Die Dorfgemeinschaftshäuser und die Bürgermeisterbüros in den Ortsteilen sind Bestandteil des ersten Konsolidierungskonzeptes der Stadt. Allein dafür sind Ausgaben von 263300 Euro erforderlich. Der Zuschussbedarf liegt bei 195300 Euro. Die Verwaltung plädiert für Privatisierung oder Trägerwechsel. Bei den Bürgermeisterbüros steht der Erhalt generell in Frage. Mit Einzelheiten der Konsolidierung wird sich die Arbeitsgruppe Haushalt am 7. Juni befassen.

Gardelegen. 19 Dorfgemeinschaftshäuser gehören nach der Gebietsreform zur Einheitsgemeinde Stadt Gardelegen. Dazu kommen noch zahlreiche Bürgermeisterbüros in den Ortsteilen, zwei Gaststätten, Säle und Kegelbahnen. Einrichtungen, die zwar einen Immobilienwert haben dürften, die bei der gegenwärtigen Betreibung allerdings in den meisten Fällen nur Kosten verursachen (Auflistung s. Info-Kasten, bei der alleinigen Aufführung von Ortsnamen handelt es sich um Dorfgemeinschaftshäuser).

Die Einnahmen belaufen sich laut Haushaltsplanentwurf auf 68000 Euro. Denen stehen Ausgaben von 263300 Euro gegenüber. Bleibt also allein bei diesen Einrichtungen eine Lücke von 195300 Euro.

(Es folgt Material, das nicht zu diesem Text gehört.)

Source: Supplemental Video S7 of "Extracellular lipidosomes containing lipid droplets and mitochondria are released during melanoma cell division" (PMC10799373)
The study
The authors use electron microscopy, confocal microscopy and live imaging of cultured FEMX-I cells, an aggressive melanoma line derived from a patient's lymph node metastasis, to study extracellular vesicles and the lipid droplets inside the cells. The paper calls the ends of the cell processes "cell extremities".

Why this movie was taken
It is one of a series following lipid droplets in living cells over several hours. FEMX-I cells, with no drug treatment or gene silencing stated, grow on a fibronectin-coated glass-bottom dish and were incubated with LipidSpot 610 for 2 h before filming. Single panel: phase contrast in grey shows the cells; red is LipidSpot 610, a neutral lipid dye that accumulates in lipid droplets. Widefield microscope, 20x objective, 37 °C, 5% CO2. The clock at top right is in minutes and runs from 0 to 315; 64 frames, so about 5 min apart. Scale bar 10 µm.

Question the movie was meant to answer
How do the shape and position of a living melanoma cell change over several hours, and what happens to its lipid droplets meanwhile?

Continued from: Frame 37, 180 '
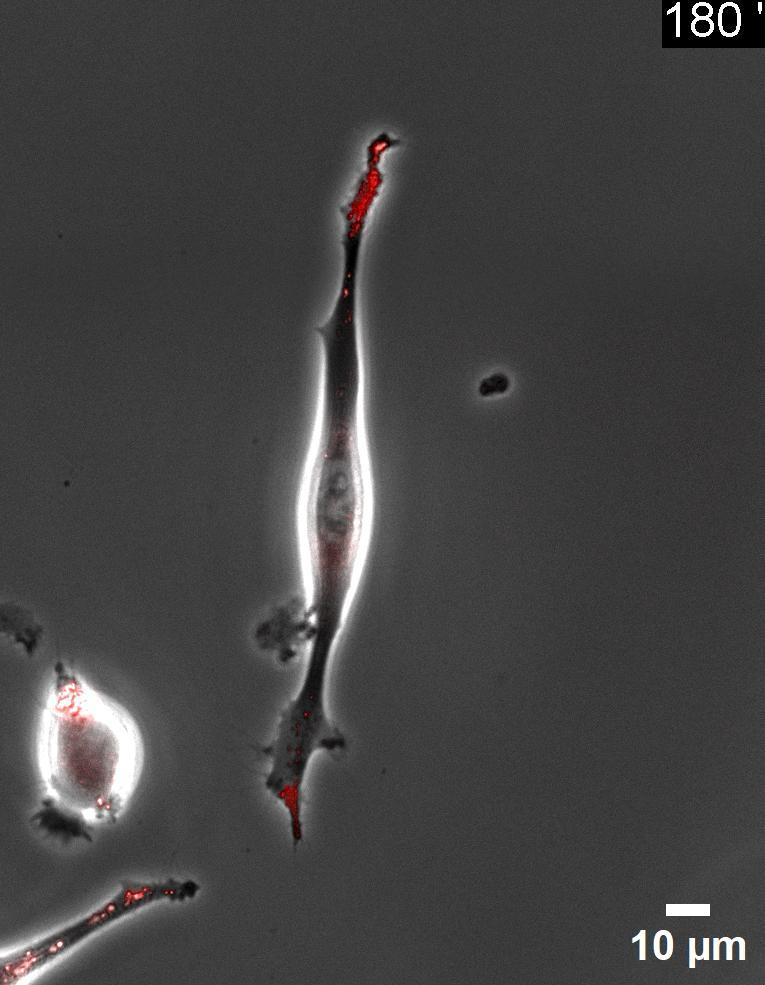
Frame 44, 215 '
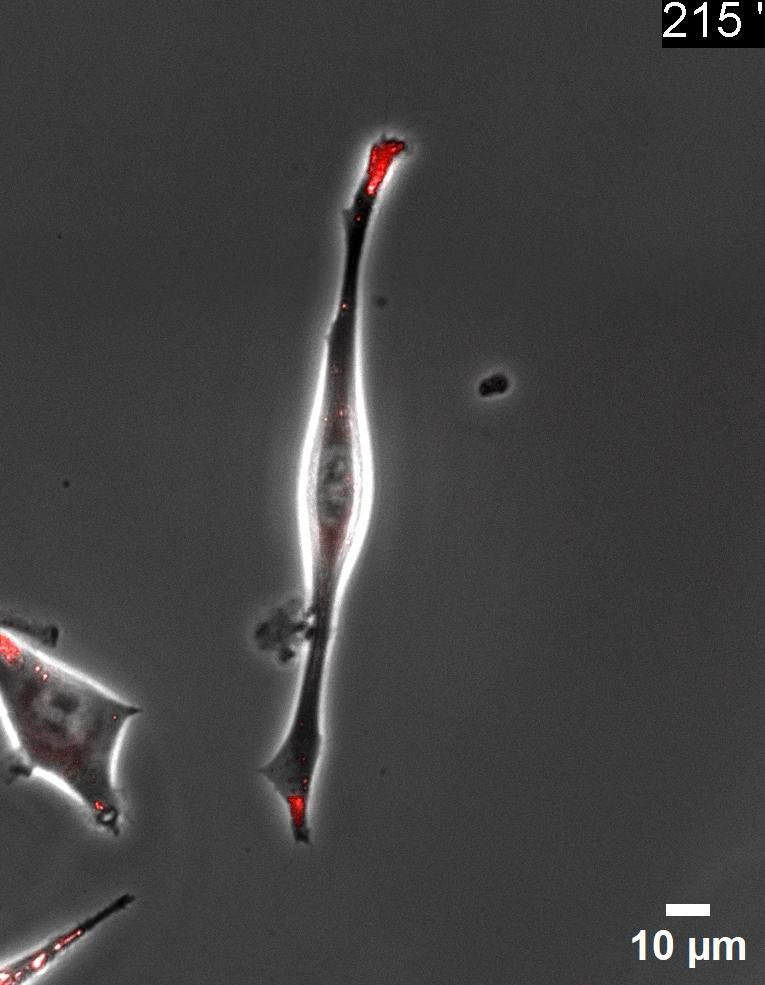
The main cell now holds its length, both ends anchored, while its interior shifts slowly toward the packed tip: the nucleus slides about 4 µm without either tip advancing. At the rear, the ruffling lamellae settle by 200 min into a smooth-edged triangle with concave sides, suggesting adhesions under tension. Droplets scattered there clear, leaving a short cluster at the extremity; some probably joined it. The packed cluster also compacts, its rear edge moving roughly 9 µm outward, so droplets can gather at an end without outgrowth.

The neighbour finally respreads. Its droplet-rich pole appears to meet the process of a fourth cell at about 190 min; the neighbour then elongates, grows another process by 205 min and flattens into a polygon showing one nucleus. The contact may have helped anchor it, though this is only a coincidence in time. Death is now unlikely and earlier mitotic rounding less likely. Most droplets stay at one pole; one reaches the new process only after it forms.

The third cell's tip retracts about 12 µm between 190 and 200 min, broadens briefly, then narrows, with its droplets falling further behind.

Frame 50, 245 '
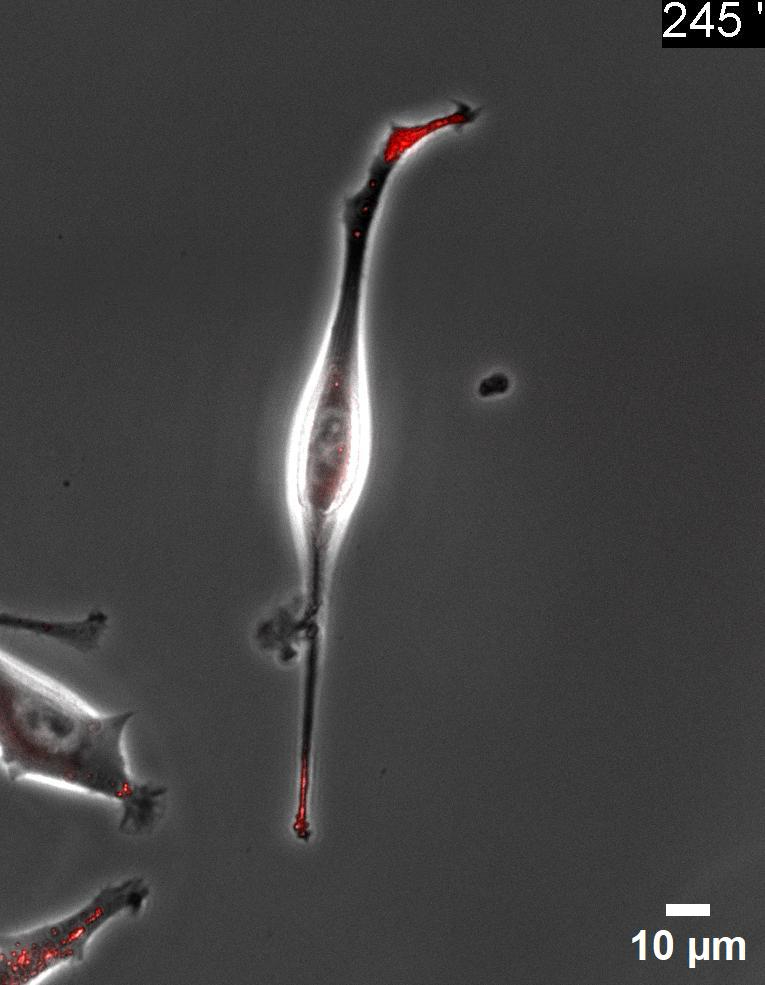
The main cell takes another step toward its droplet-packed tip, now by front extension as well as rear thinning. That tip gains about 17 µm, more than half of it after 235 min. A thin, dark process, probably actin-rich, leads, and by 245 min droplets fill it almost to its end while a few lag at the neck: protrusion first, cargo second, as before.

The nucleus slides about 8 µm the same way. At the rear, the triangular lamella collapses between 230 and 235 min, suggesting lost side adhesions, and the shaft then narrows to a thin tether, its cytoplasm probably drawn forward. The rear tip still holds. Its compact droplet cluster becomes a file about 18 µm long, mostly in the last 5 min; squeezing into a narrowing tube could explain this, though inward transport is possible.

The neighbour stays spread and fans out a ruffle ahead of one corner's droplets. The third cell's process widens by 225-230 min, and its droplets disperse into it.

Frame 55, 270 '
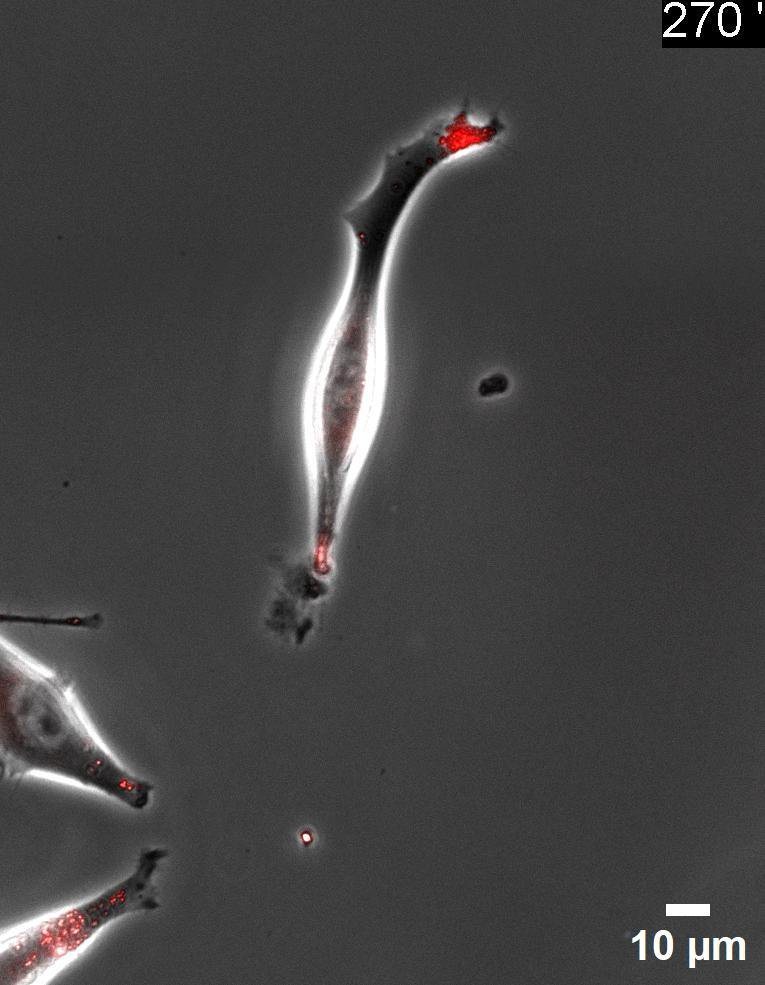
The main cell finally frees its rear, and the release is partly a tear: the extremity's end stays stuck to the dish as a LipidSpot-positive fragment about 3 µm across. By 255 min a thin thread still links it to the withdrawing process; by 260 min the thread is gone. The fragment stays put through 270 min, though its outline varies, as if a few joined droplets were turning. Adhesion there probably outlasted the tether's strength. Lipid cargo can thus be left outside the cell, though the dye alone cannot say whether as droplets or membrane.

The rest of the rear recoils about 50 µm between 250 and 260 min, suggesting stored tension, then slows at a granular clump that has lain on the dish beside the cell since the start. The cell probably grips this clump: it is dragged about 6 µm forward with the shaft between 245 and 255 min, starting before the tip tears. Most rear droplets travel inward, compacting at the new, blunter rear. The nucleus slides about 13 µm forward, mostly after release.

The front first loses its dark cap, then advances about 6 µm from 255 min. Its shaft spreads into a concave-edged lamella while the droplets compact outward, leaving stragglers.

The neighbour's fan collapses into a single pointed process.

Wenngleich das Haushaltsdefizit von anfänglich über eine Million Euro auf aktuell etwa 541000 Euro gesenkt werden konnte, dürfte das noch kein Grund zum Jubeln sein, denn die Reduzierung des Defizites erfolgte im wesentlichen durch Streichungen von Maßnahmen im investiven Bereich (Nebenanlagen Bismarker Straße, Radwegebau rings um Gardelegen, Brücke Kassieck, Kegelbahn Berge). Sollte das Streichen von Bauprojekten Hauptpunkt beim Sparen sein, dann wird das Auswirkungen auf die heimische Wirtschaft haben. Gespart werden muss nach Ansicht von Bürgermeister Konrad Fuchs auch im Verwaltungshaushalt. Und dazu gehören auch die Dorfgemeinschaftshäuser und Büros. "Dorfgemeinschaftshäuser gehören in vielen Ortschaften zum dörflichen Leben, aber nicht unbedingt in jeder", betonte Fuchs. Fest stünde indes, dass sich diese Häuser zu kostendeckenden Einrichtungen entwickeln müssen, und das möglichst schnell, stellte Fuchs klar. Möglich sei das über Privatisierung. "Dann hätten wir keine Folgekosten und als Einnahme noch den Verkaufserlös", sagte Fuchs. Diese Häuser könnten aber auch in Trägerschaft von Vereinen gegeben werden. Die könnten damit Einnahmen erzielen, wären dann allerdings auch für die Kosten zuständig.

Bürgermeisterbüros werden nach Ansicht von Fuchs überhaupt nicht mehr gebraucht. Ausnahmen bilden derzeit noch Jävenitz, Letzlingen und Mieste. Dort würden regelmäßig Verwaltungssprechstunden stattfinden. Die Ortsbürgermeister könnten Gerätehäuser, Kindergärten, die eigene Wohnung oder ganz einfach auch einen Treff auf der Straße nutzen, um mit ihren Bürgern ins Gespräch zu kommen.

Die Dorfgemeinschaftshäuser und Büros sind Bestandteil des Konsolidierungskonzeptes. Das war Gegenstand einer Verwaltungsberatung gestern im Rathaus. "Die Amtsleiter haben Order, das Ganze bis Dienstag zu präzisieren", sagte Fuchs. Am 7. Juni wird sich die Arbeitsgruppe Haushalt damit befassen. Fuchs hofft, dass der Haushalt dann noch vor der Sommerpause (Sitzung am 4. Juli) beschlossen werden kann.